The brothel stood amid filthy streets with trash everywhere, rotting vegetables, loud noises, shouting, and motorcycles zipping through crowds of pedestrians. After walking for a few minutes, we cut down a dirt alleyway and saw some women sitting in plastic chairs outside of wooden shacks. These were the prostitutes.
Before I went to Nicaragua with my community group, Crash, I thought that women in prostitution were prostitutes, and that was their identity. Even though God has given me a special love for women in difficult circumstances, I realized that I was incorrectly viewing them all. I thought that there was some huge difference between me and them. I live in the United States of America, and they live in a third world country. I’m married to a man on staff at a large church in the Bible Belt, and they sleep with multiple men each day to earn a living.
But you know what? We’re really not that different.
I saw that in a woman named Joanna. Joanna was prostituting herself to put her daughter through college. I was able to share some of my story about my single mom working three jobs to help me go to college. God was gracious to allow me to have scholarships and grants and eventually a stepfather who could help carry the financial burden of college tuition.
Joanna wants to provide for her daughter, and I have a mother who worked tirelessly to allow me to have a college education. This perspective bridged the gap between our stories. This woman loves her daughter and wants to be a good mother and provide for her, but prostitution is all she’s ever known. She knows how to sell her body for a living. It broke my heart that this is what she does out of love.
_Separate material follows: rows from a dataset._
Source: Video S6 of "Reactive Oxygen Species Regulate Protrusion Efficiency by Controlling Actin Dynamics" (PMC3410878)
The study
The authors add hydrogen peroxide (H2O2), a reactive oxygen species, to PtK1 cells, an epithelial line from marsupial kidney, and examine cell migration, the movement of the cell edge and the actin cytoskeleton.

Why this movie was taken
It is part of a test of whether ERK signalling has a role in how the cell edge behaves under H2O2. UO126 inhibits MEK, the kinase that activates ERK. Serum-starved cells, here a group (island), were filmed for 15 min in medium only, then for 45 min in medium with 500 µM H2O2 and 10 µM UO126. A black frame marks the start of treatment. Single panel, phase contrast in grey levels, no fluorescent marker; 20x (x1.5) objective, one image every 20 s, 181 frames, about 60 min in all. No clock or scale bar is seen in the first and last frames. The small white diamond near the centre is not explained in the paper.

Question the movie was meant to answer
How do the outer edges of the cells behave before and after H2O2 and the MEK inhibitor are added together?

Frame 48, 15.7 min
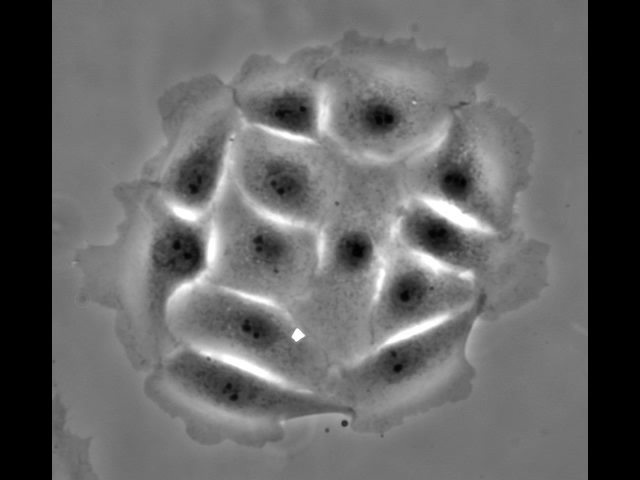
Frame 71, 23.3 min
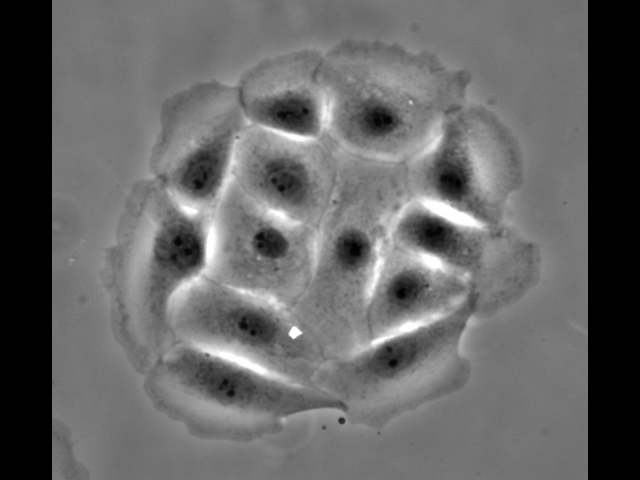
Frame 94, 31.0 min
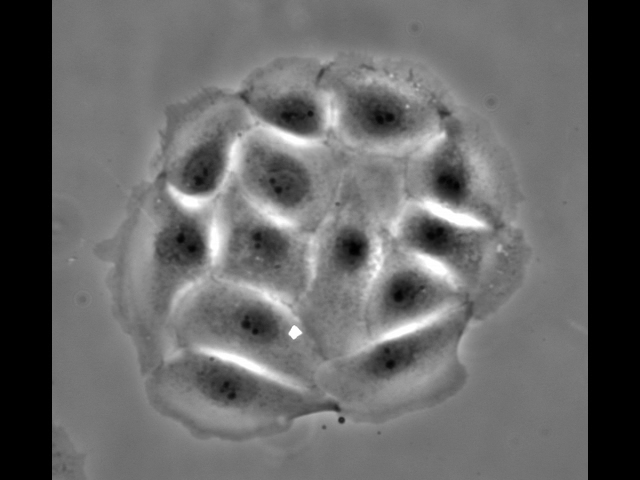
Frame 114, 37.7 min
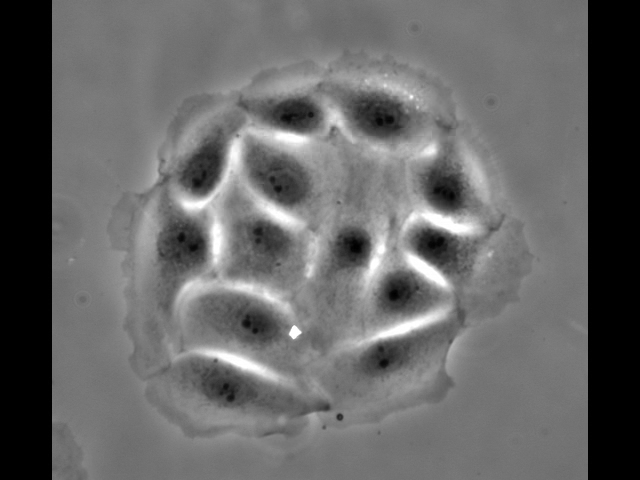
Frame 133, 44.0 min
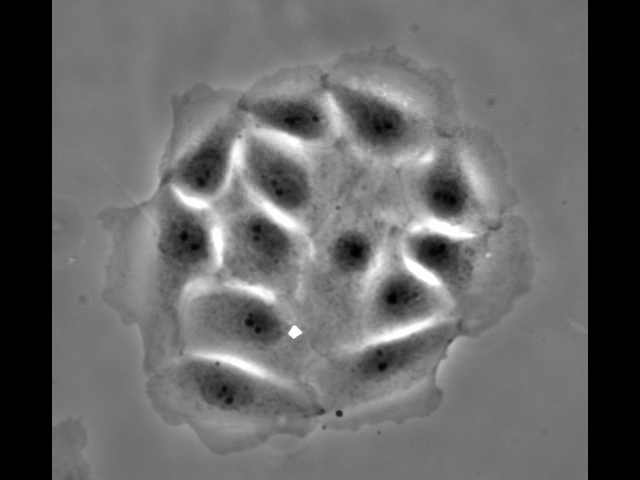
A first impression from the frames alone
Cell bodies turn clockwise while outer rim contacts stay nearly fixed, so the rotation looks like internal slip or shear. Seen: between 15.7 and 58-60 min the thick-body border between the small rim cell and the top cell moves clockwise and bends, while their outer contact hardly moves. On the right flank, the right-flank nucleus moves down along the rim, but its outer contact with the right-hand cell stays put or moves slightly the other way. The halo between these two bodies therefore changes from sloping down toward the rim to sloping up, which is opposite to the island's overall turn. The halo between the two left inner cells steepens clockwise by more than the roughly 6 degrees measured from nuclei. A rigidly rotating island could not do this. Inference: rim contacts may be pinned by strong adhesions while bodies and nuclei are carried past them, so tilted borders would store the shear. This adds mechanical structure to the rotation in the notes.

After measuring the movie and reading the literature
Most rim contacts move along with cell bodies
In one small island of kidney cells that turned by a few degrees, one of eight outer contacts stayed clearly behind the cell bodies, but on average the outer contacts did not measurably lag, so the tilting borders look more like local reshaping of cells than bodies slipping past a pinned rim.

Two tests decide the claim that bodies slip past a pinned rim. The first, whether outer contacts lag behind nuclei, did not support it. The second, whether adhesions hold the rim, cannot be run on phase contrast.

After removing a stage jump with a substrate speck, I picked all eight outer contacts and located rim nuclei by hand and automatically. From frame 48 to 181 nuclei lead contacts by 1.9 degrees on average (-2.2 to 6.6; median 0.6): 3 of 8 contacts lag by over 3 degrees, 2 of 8 lead, 3 of 8 keep pace. Hand-picked nuclei give 2 of 8 lagging. The interval is wide, so a modest mean lag in this one island is not excluded, and the contacts' own fitted rotation, 4.4 degrees (-0.5 to 8.9), is not clearly above zero. Yet all 8 contacts move at least 11 px, and the small-rim/top contact, said to be almost fixed, moves 17 px with its nuclei.

The reader's local pictures are mostly right. The right-flank/right-hand contact stays behind by 16.5 degrees, the halo between those bodies swings from +29 to -10 degrees, and the left inner halo steepens from 25 to 45.

What is seen there fits two cells re-sharing the rim. The right-flank cell's frontage falls from 133 to 80 px while the right-hand cell's rises from 59 to 105 px, the latter at the same rate before treatment. The right-hand cell becomes a wedge, its two borders tilting in opposite senses. One sense of shear would not do this. The cause is untested.

Against this reading: the right-flank cell's loss is mainly after treatment; the halo in question tilted slightly the other way before it; and its 39 degrees exceeds every fitted tilt in the other movies, where the largest is 24. A treatment effect is therefore not excluded.

For it: in medium alone 3 of 7 borders tilt by 18 degrees or more; 4 of 10 borders in S1-S3 tilt by at least 15, at least one in each movie, including the water control without resolved rotation. In S3, 1 of 5 contacts lags and 2 lead; in S1, 3 of 5 are mismatched, on rough picks. Single contacts moving differently from nearby nuclei is thus not peculiar to this movie.

The paper's passages and Figs 1, 6, S2 and S3 do not report this. The nearest paper opened, PMC9943890, already describes turning of free epithelial colonies. What is left is a description of one island. Interest is low.

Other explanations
1. Rim pinned by strong adhesions, bodies carried past (about 10%). For: 3 of 8 contacts lag, D by 16.5 deg; borders B and D tilt as predicted. Against: 2 of 8 lead, mean lag 1.9 deg with an interval spanning zero, all 8 contacts move at least 11 px. The needed test, adhesion and traction imaging, cannot be run here.
2. A single local uncoupling at D (about 10%). For: large and steady. Against: it equally follows from the right-hand cell widening; S3 also has one still contact (2 px) beside moving nuclei.
3. H2O2 plus UO126 alters junctions (about 10%). For: C-D narrowing and the D tilt follow treatment. Against: D-E widening and other tilts start earlier, and tilts occur in the water control; one island.
4. Pure rigid rotation (under 5%). Against: nuclear angles from -9.4 to +15.6 deg, frontage changes.
5. Artefact. The stage jump is real but is a translation and is removed; the focus change near frame 48 and halo merging add error but do not give 39 deg.

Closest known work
Nearest: PMC9943890 (opened, passages): freely spreading T84 colonies rotate either way, outer and core cells together, like a disc. Same: spontaneous turning of an unconfined round epithelial island. Differs: larger colonies, sustained rotation; the passages read do not follow border tilt or outer contacts. Left as new: only a description of how contacts and borders of one PtK1 island move over 45 min.
PMC4686989 (opened, passages): simulated confined sheets pass from rigid rotation to shear with cells sliding past each other. Differs: model, no pinned rim.
PMC5516087 (opened, passages): vertex model, tilted borders and neighbour exchange drive Drosophila genitalia rotation. Differs: chiral tension, closed tissue.
PMC4682055 and PMC8887740: seen in the search listing only, not opened.

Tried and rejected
Registration on background patches failed. Template tracking of nuclei drifted, replaced by hand picks and then automatic centroids, which agree on the mean but put the count of lagging contacts at 2 (hand) or 3 (automatic) of 8. Removing the island's mean translation changed little (mean lag 1.4 deg, but then 3 of 8 lag). Halo fits failed when halos merged (right-hand/inner after frame 147, lower-right at 181, S3 lower border at 48). Border fits for S1-S3 cover ten borders chosen by eye, partly because they looked changed, so 4 of 10 is not a prevalence. S1 and S3 contacts are single hand picks; the 26 deg mismatch in S1 may be a mis-pick. The earlier statement that 7 of 8 contacts show no lag was too strong and is withdrawn.

Now that I know the names and faces of the women in the brothels, I will not forget them. Because they are important to God; they are important to me. He allowed me to share that with them as my prayer was translated.
I saw desperation and hopelessness down there, but I also met women who went through Nueva Imagen’s year-long discipleship program and are now believers witnessing to the women in the brothels. These women don’t have much by our standards, but they know the love of Jesus and have surrendered their lives to Him. They now have hope and share it boldly.
I was challenged in my faith by women I saw at one point as prostitutes. Now they are daughters of the King -- beautifully restored by the ultimate Healer.
God revealed to me that He is international. His church is universal; not limited to Forest, Virginia.
He invites us into His plans for the world and lets us interact with people we would otherwise never meet. The same God who created the women in Nicaragua created me, and longs for us all to join together in unity as the Body of Christ and embrace this beautiful life that He has given us. Pasts and all, we are unified by the blood and righteousness of Jesus.